[Start of section]

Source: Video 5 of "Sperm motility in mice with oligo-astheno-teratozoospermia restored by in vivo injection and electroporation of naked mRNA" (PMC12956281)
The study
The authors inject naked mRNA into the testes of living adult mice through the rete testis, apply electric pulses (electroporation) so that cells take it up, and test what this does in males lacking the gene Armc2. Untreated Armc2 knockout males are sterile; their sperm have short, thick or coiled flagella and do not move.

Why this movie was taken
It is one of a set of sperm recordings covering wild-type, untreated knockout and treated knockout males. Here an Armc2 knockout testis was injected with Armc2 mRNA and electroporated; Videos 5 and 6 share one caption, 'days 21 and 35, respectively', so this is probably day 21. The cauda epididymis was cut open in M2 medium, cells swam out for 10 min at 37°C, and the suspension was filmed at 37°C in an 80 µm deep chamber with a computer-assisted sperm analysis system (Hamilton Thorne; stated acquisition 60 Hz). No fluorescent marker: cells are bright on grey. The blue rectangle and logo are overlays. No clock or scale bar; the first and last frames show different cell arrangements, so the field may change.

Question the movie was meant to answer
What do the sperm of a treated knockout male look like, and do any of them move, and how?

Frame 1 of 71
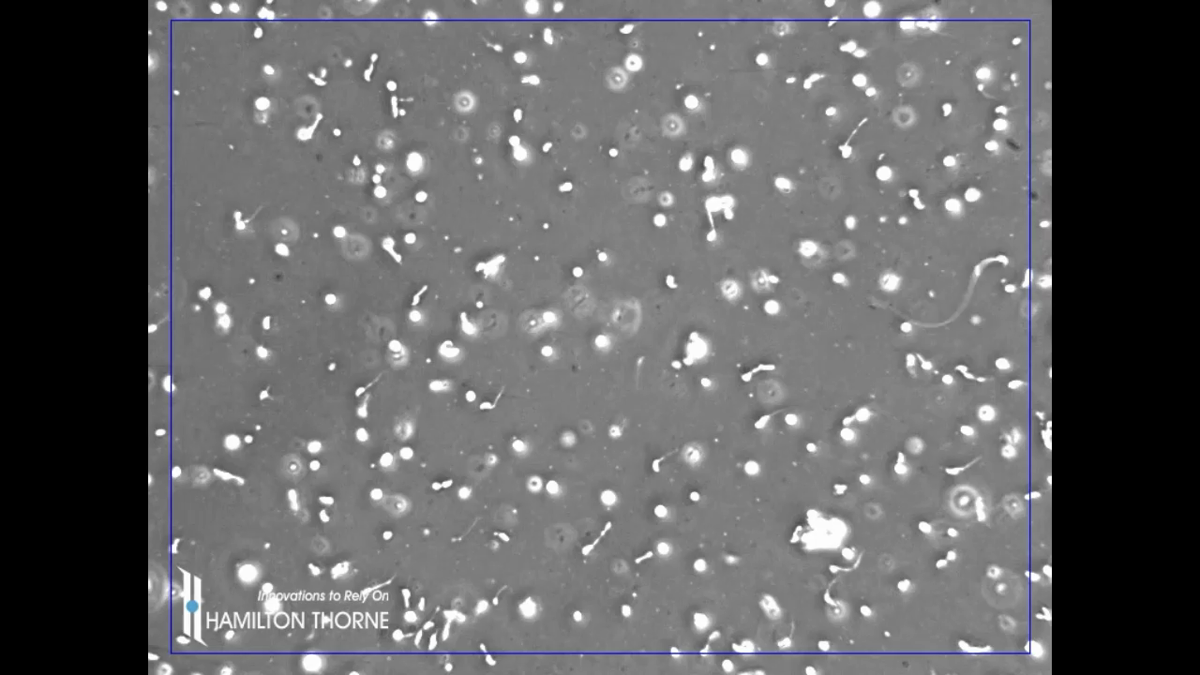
The fluid holds the output of an Armc2 knockout testis that received Armc2 mRNA, after storage in the cauda epididymis. A normal mouse sperm has a hooked head and a flagellum over 100 µm long, in which dynein motors slide the microtubule doublets of the 9+2 axoneme; the central pair and radial spokes help coordinate that sliding into a travelling bend. In Chlamydomonas, ARMC2 is an adapter that loads radial spokes onto intraflagellar transport. Spermatids build the tail in the testis, so the mRNA would have to be translated while a cell is still assembling its axoneme. At about day 21, cauda sperm were probably spermatids around the time of injection.

Most cells with a recognisable tail still look mutant: their flagella are short, thick or bent stubs. They lie among many round bodies, probably shed germ cells, residual cytoplasm or detached heads, which suggests poor sperm production. One sperm stands apart, with a long, thin flagellum in a smooth, open curve. That tail length is what rescue would predict, in a small minority of cells, as expected if few spermatids took up mRNA. A single frame cannot show whether it beats, so the next test is whether that curve changes shape and carries the head forward.

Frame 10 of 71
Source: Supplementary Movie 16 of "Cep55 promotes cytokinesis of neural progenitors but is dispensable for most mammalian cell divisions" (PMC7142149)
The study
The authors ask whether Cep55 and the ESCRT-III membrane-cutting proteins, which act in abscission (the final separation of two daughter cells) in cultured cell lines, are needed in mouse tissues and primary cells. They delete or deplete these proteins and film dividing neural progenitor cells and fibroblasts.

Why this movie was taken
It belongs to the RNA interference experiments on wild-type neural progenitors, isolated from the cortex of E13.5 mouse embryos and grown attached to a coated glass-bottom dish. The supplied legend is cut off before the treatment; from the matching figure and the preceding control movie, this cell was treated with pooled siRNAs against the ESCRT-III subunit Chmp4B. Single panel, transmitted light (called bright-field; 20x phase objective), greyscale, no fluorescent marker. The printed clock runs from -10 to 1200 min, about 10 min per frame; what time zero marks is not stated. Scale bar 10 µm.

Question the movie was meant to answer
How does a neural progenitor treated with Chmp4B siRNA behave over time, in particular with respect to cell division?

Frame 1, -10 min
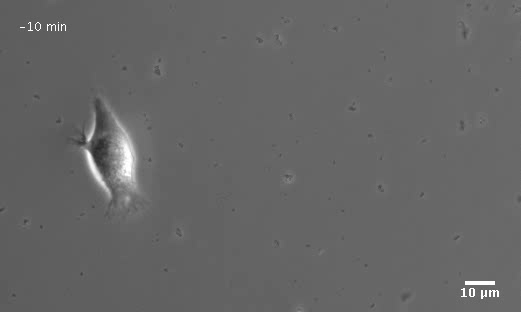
This lone neural progenitor is in interphase, attached to the coated dish and apparently crawling or probing. Its body is a spindle about 40 µm long, with one tapered end, a thin, frayed lamella at the other and a small spiky side process, probably built from actin pushing the membrane outward. A mitotic cell would usually have pulled these in and rounded up. The contrast comes from thickness and refractive index, so the nucleus, DNA and Chmp4B itself cannot be followed, and G1 cannot be told from G2.

In the E13.5 cortex such progenitors divide repeatedly to make more progenitors and neurons. At division the cell rounds up, a spindle separates the chromosomes and an actomyosin ring pinches the cytoplasm down to a thin intercellular bridge packed with microtubules. In cultured cell lines, Cep55 at the midbody helps recruit ESCRT-III, and Chmp4B, its main filament-forming subunit, assembles there to constrict and cut the membrane. ESCRT-III also repairs membranes, reseals the nuclear envelope and sorts endosomal cargo, so depletion could harm the cell in other ways.

The test is whether this cell enters mitosis, furrows and severs its bridge, or whether daughters stay joined, fuse back together or die. How much Chmp4B remains is not visible here.

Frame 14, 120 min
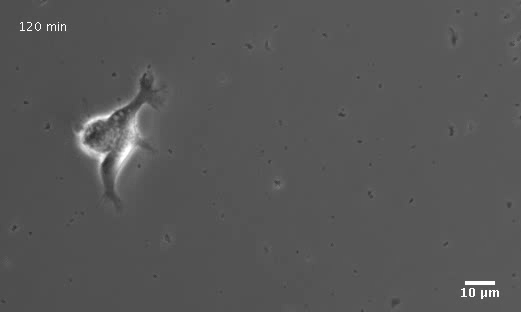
The progenitor has gone through mitosis and furrowed, giving two daughters that remain in contact. It had drawn in its lamella by 0 min and was a thick lemon shape, still tethered at one tip, by 10 min, so at -10 min it was probably in late G2. By 20 min it had elongated to about 30 µm with a waist between two lobes, as expected when the anaphase spindle lengthens and the actomyosin ring contracts. The waist was blunter at 30 to 40 min, and by 50 min a sharp cleft and boundary divided two similar halves, each spreading again at its outer end.

Division up to furrowing therefore still works here, which fits Chmp4B's known late role, although some protein may remain. In the control-siRNA progenitor of the same study, a thin bridge is visible at 20 min and the daughters stand apart by 100 min. Here no such bridge is resolved. The daughters stay pressed together while re-forming actin-rich protrusions, and by 110 min a rounding daughter lies across its spread sister. The pair is thus already later than that one control, but a persistent bridge, completed abscission with simple adhesion, and furrow regression all remain possible.

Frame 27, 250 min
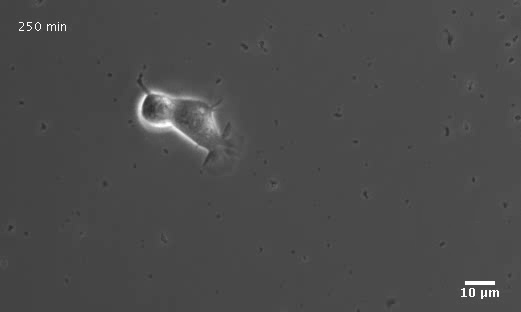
The daughters now behave differently while staying in contact: one spreads and crawls, and the other stays mostly rounded and travels with it. By 130 to 160 min one body has become a compact sphere roughly 10 µm across, while its sister flattens and fans out spiky, probably actin-rich protrusions at its far end. The main event is a pull: from 170 to 200 min the spread daughter reaches forward while the rounded one lags, stretching the pair to about 45 µm at 180 min. Their contact narrows but stays several micrometres wide, and by 210 min the rounded daughter has been brought along, for a net move of about 20 µm. This suggests that the spread daughter's adhesions and contractility haul its sister.

The rounded daughter is probably weakly attached rather than back in mitosis, which would be very early. It puts out short spikes at intervals and elongates at 190 to 200 min, with no clear blebbing or breakdown to indicate death.

About 200 min after furrowing the two have not parted. That fits an uncut bridge, but no thin bridge is drawn out by the pull, and sisters that had completed abscission could simply adhere. Two bodies with a notch argue against complete merging at this stage.

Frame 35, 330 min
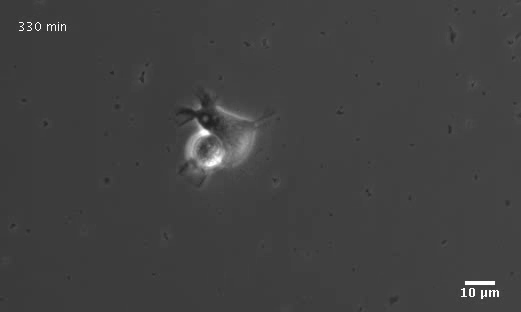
The daughters draw together into one outline and then reappear as two, and the rounded one can probably be followed throughout, so this was close packing or overlap rather than lasting fusion. The notch between them is still clear at 260 min, but by 280 min they share a compact, smooth outline. Within it a dark, rounded body stays visible at the rear end from 270 to 320 min. By 310 to 320 min the outline is a triangle pulled toward spiky, probably actin-rich protrusions at its corners, as if tension ran between separate adhesion sites.

Within the next 10 min, a rounded daughter about 10 µm across stands out near where that dark body lay, against a flatter sister that spreads between several fans. The rounded one seems to have small protrusions beneath it, which would suggest a live, attached cell. It is therefore probably the same sister that was rounded before, though the 10 min steps leave some doubt.

Nearly 300 min after furrowing they remain together, but no bridge is resolved. Their return as two bodies argues against a full merger, but a binucleate cell whose waist widened and narrowed again cannot be excluded, and tether and simple adhesion still cannot be told apart.

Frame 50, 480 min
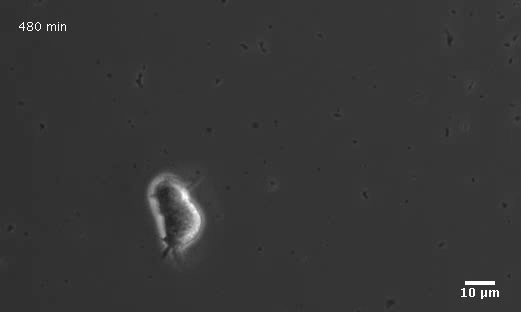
The daughters go through another cycle of packing together, pulling apart and closing up again, this time with both apparently pulling. They round into one smooth oval by 380 min, then reappear by 420 min as a rounded daughter and a larger, spread sister. By 450 min the pair is stretched to about 40 µm, with spiky, probably actin-rich protrusions at opposite outer ends, as if each daughter were gripping the dish and hauling against the other. They keep this grip until 470 min. The contact between them narrows but holds, and by 480 min they have shortened to about 30 µm in a shared outline with only a shallow notch, having moved nearly 30 µm since 330 min.

Failure to part under apparent opposing traction, over 400 min after furrowing, shows that the connection is strong, but not what it is. A Cep55-knockout progenitor in the same study, described there as binucleate, also pulls into two bodies and closes up again, so the repeated two-body form does not by itself rule out shared cytoplasm. That cell draws out a long thin thread between its halves. Here the junction stays several micrometres wide and no bridge is resolved, so an uncut bridge hidden in the contact, incomplete separation, and cadherin-type adhesion between fully separated sisters could each hold them.

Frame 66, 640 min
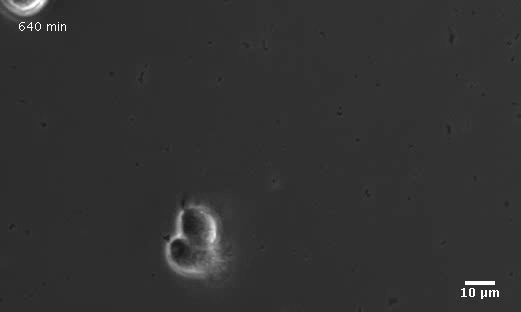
The daughters have stayed two distinct cells, and most of this interval goes to packing together and rearranging rather than pulling apart. They draw into an oval by 510 min, with a faint line across it that is probably the membrane boundary between them, and into a sphere under 20 µm across at 530 min, probably with one sister stacked on the other. By 560 min a sharp boundary divides two similar halves, and the notched pair then turns and loosens.

The 530 to 560 min sequence resembles rounding and furrowing, but a second mitosis seems unlikely: about 500 min is short for a cortical progenitor cycle, only two bodies result, and the line at 510 min suggests the boundary already existed.

At 640 min one sister spreads a spiky, probably actin-rich fan, so it is alive and adhering. The clear boundary weakens furrow regression further. About 600 min after furrowing the sisters remain joined across a broad contact, which could still hide an uncut bridge or be simple adhesion.

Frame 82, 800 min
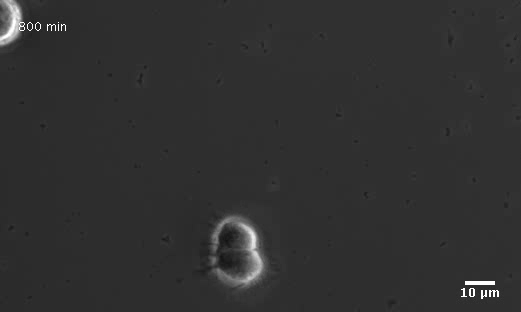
The sisters remain two live cells that pivot as a linked pair, with one brief attempt by one of them to crawl away. Both bear spiky, probably actin-rich protrusions or retraction fibres, and by 690 min a crisp boundary separates them. At 720 min one sister draws out to a tapered tip, stretching the pair to about 30 µm, but by 750 min it has shortened back into a dumbbell, probably after losing its grip. The pair then turns and closes up. Followed from frame to frame, it seems to have made roughly a half turn and drifted only about 15 µm, so uncoordinated pulling mostly becomes rotation rather than separation.

At 800 min a straight boundary crosses the whole contact, the strongest evidence yet against furrow regression, though it cannot show whether a narrow cytoplasmic bridge persists. More than 750 min after furrowing, the broad contact survives another pull, which fits either an uncut tether or adhesion. Neither sister shows blebbing or breakdown.

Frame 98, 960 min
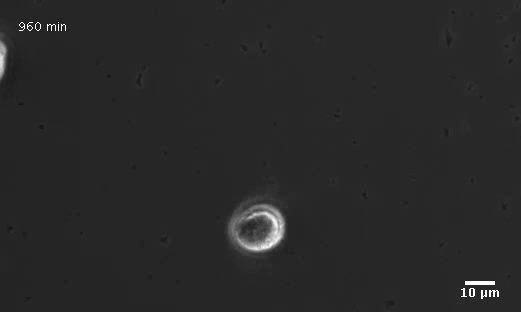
The sisters stay joined through another round of turning, stretching and repacking, and end as one compact body with almost no protrusions. Spiky, probably actin-rich processes grip the dish at 830 min, when a curved boundary sets off one rounded sister. From 880 to 900 min the pair is stretched to about 30 µm. At first one sister lengthens into an oval, and by 890 to 900 min both hold processes at their outer ends, as if pulling against each other, yet they do not part. They shorten by 910 min with the notch still visible, and at 920 to 930 min a rounded sister sits against a broader one across a sharp boundary, so the two remain distinct through the pull.

By 960 min they form a near-sphere about 18 µm across, roughly large enough to hold both cells. Its doubled rim along one side probably marks one sister lying over the other, as at 530 min. The loss of spikes suggests weakened adhesion. Mitotic rounding is also possible, since over 900 min after furrowing is a plausible cycle length for these progenitors. Late fusion or early death cannot be excluded, though no blebbing is visible. The joined state still fits an uncut bridge or simple adhesion.

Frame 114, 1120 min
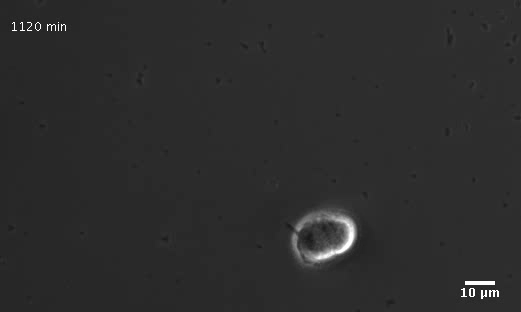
The sisters stay joined as one compact body that repeatedly shows two lobes, although no full boundary between them reappears. A notched, two-lobed outline returns at 970 min, only 10 min after the near-sphere. It shows again at 1080 min, when the body stretches to about 25 µm with a notch and a faint line near its middle, and at 1110 min, when indentations face each other across a waist. Between these moments the body is smooth and rounded, as expected if one sister lies partly over the other, or if one bilobed cell contracts and relaxes.

Short, spiky, probably actin-rich processes are back by 970 to 980 min and reposition around the body, so it is alive and gripping the dish. It moves as a single unit, in bursts of more than 10 µm between 970 and 980 min and again between 1090 and 1100 min. The protrusions, the movement and the brief, reversible waists make the mitotic rounding raised at 960 min unlikely, since mitosis in cortical progenitors normally takes under an hour, although an arrested mitosis cannot be excluded.

Earlier mergers resolved into two bodies, so packing still seems likeliest, but without a full boundary late fusion is harder to dismiss. More than 1,000 min after furrowing, the sisters have not visibly parted, consistent with failed abscission or persistent adhesion.

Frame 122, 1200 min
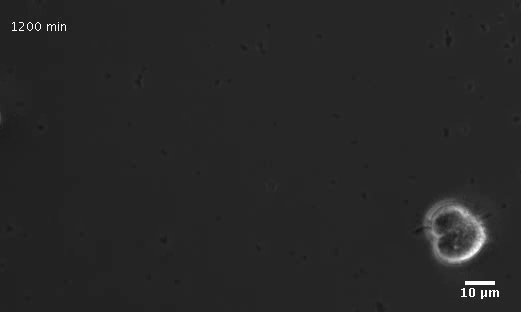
The sisters end the movie still joined, now travelling faster as a single unit. After lingering until about 1130 min, the body covers roughly 60 µm along a curved path by 1200 min. Dark, spiky processes, probably actin-rich protrusions or retraction fibres, persist and reposition around it, so the body is alive and crawling rather than dying.

A flank indentation at 1150 min smooths, and at 1200 min a deep cleft separates two rounded lobes on one side. The cleft reaches only partway, and beyond it the granular interior looks continuous. This fits one sister partly overlying the other, but also a bilobed cell formed by late fusion, which the earlier notes could not exclude. A new one-sided furrow is less likely in a protrusive, migrating body, though one frame cannot settle it.

This progenitor therefore entered mitosis and furrowed, but its daughters have not visibly separated over 1,100 min later. That fits failed abscission after Chmp4B depletion, yet with no bridge resolved, adhesion alone remains possible.

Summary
Division normally proceeds from rounding to furrowing to an intercellular bridge, which ESCRT-III filaments containing Chmp4B cut in cultured cell lines. This progenitor, spread at -10 min, rounded by 10 min, elongated with a waist by 20 min and formed two similar halves by 50 min, so mitosis and furrowing worked. The daughters then stayed together. At 130 to 250 min one crawled on spiky, probably actin-rich protrusions and hauled its rounded sister along, stretching the pair to about 45 µm at 180 min. They repeatedly packed into one outline (280, 380, 530 min) and reappeared as two bodies (330, 420, 540 min). Further stretches at 450, 720 and 880 to 900 min failed to part them, and boundaries crossed their contact at 560, 680, 800 and 930 min. From 960 min they formed one compact body, with two lobes showing again at 970, 1080 and 1110 min. It travelled roughly 60 µm between 1130 and 1200 min and ended bilobed. Neither clear death nor a second division was seen.

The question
The movie answers partly. The progenitor, inferred to be Chmp4B-depleted, entered mitosis and furrowed (10 to 50 min), but its daughters did not visibly separate by 1200 min. In the study's control-siRNA movie, a thin bridge is visible at 20 min and the daughters stand apart by 100 min; in E13.5 cortical explants, midbody microtubules disassemble about 47 min after the midbody forms (PMC9603694). The contrast fits failed or long-delayed abscission. However, no bridge or midbody is resolved, and even at 45 µm the contact did not thin to a thread, so adhesion between severed sisters remains possible. Distinct bodies and boundaries argue against an early, complete merger, but the study's binucleate Cep55-knockout progenitor also pulls into two bodies and closes again, so shared cytoplasm is not excluded. In the mouse brain, Cep55 loss makes about a quarter of neural stem cell divisions fail, giving binucleate cells (PMC9603694). One cell, without a measure of remaining Chmp4B, cannot establish the cause; many tracked divisions with both siRNAs are needed.

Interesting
1. The sisters differed at 130 to 250 min: one spread and migrated, the other stayed rounded. This could reflect unequal adhesion or different fates. The difference is clear, but fate is a guess. Fate markers such as Pax6, Tbr2 and Tuj1, with more tracked pairs, would test it.

2. Pulling became rotation (640 to 800 min), as if two poorly coordinated cells shared a pivot. The turning is fairly certain, the mechanism uncertain. Traction-force microscopy with membrane and microtubule labels, then laser cutting of any bridge or blocking cadherins, would distinguish tether from adhesion; dye passing from one half to the other would reveal shared cytoplasm.

3. The pair lost its broad lamellae and became compact, yet moved fastest at the end, at about 8 to 9 µm per 10 min against 2 to 4 µm for most of the movie. Altered integrin trafficking after ESCRT-III loss, ageing culture or light damage could reduce spreading. The change is clear, its cause unknown. Control pairs filmed alongside, integrin staining and siRNA-resistant Chmp4B rescue would test this; a nuclear label would also show whether the late body is one binucleate cell or two.

[End of section]

» **Exercise directions**: From the listing above, repeat exactly the lines starting at the line that includes "By 960 min they" and ending at the line that includes "Frame 114, 1120 min", with nothing outside that span.

» **Solution to this exercise**:
By 960 min they form a near-sphere about 18 µm across, roughly large enough to hold both cells. Its doubled rim along one side probably marks one sister lying over the other, as at 530 min. The loss of spikes suggests weakened adhesion. Mitotic rounding is also possible, since over 900 min after furrowing is a plausible cycle length for these progenitors. Late fusion or early death cannot be excluded, though no blebbing is visible. The joined state still fits an uncut bridge or simple adhesion.

Frame 114, 1120 min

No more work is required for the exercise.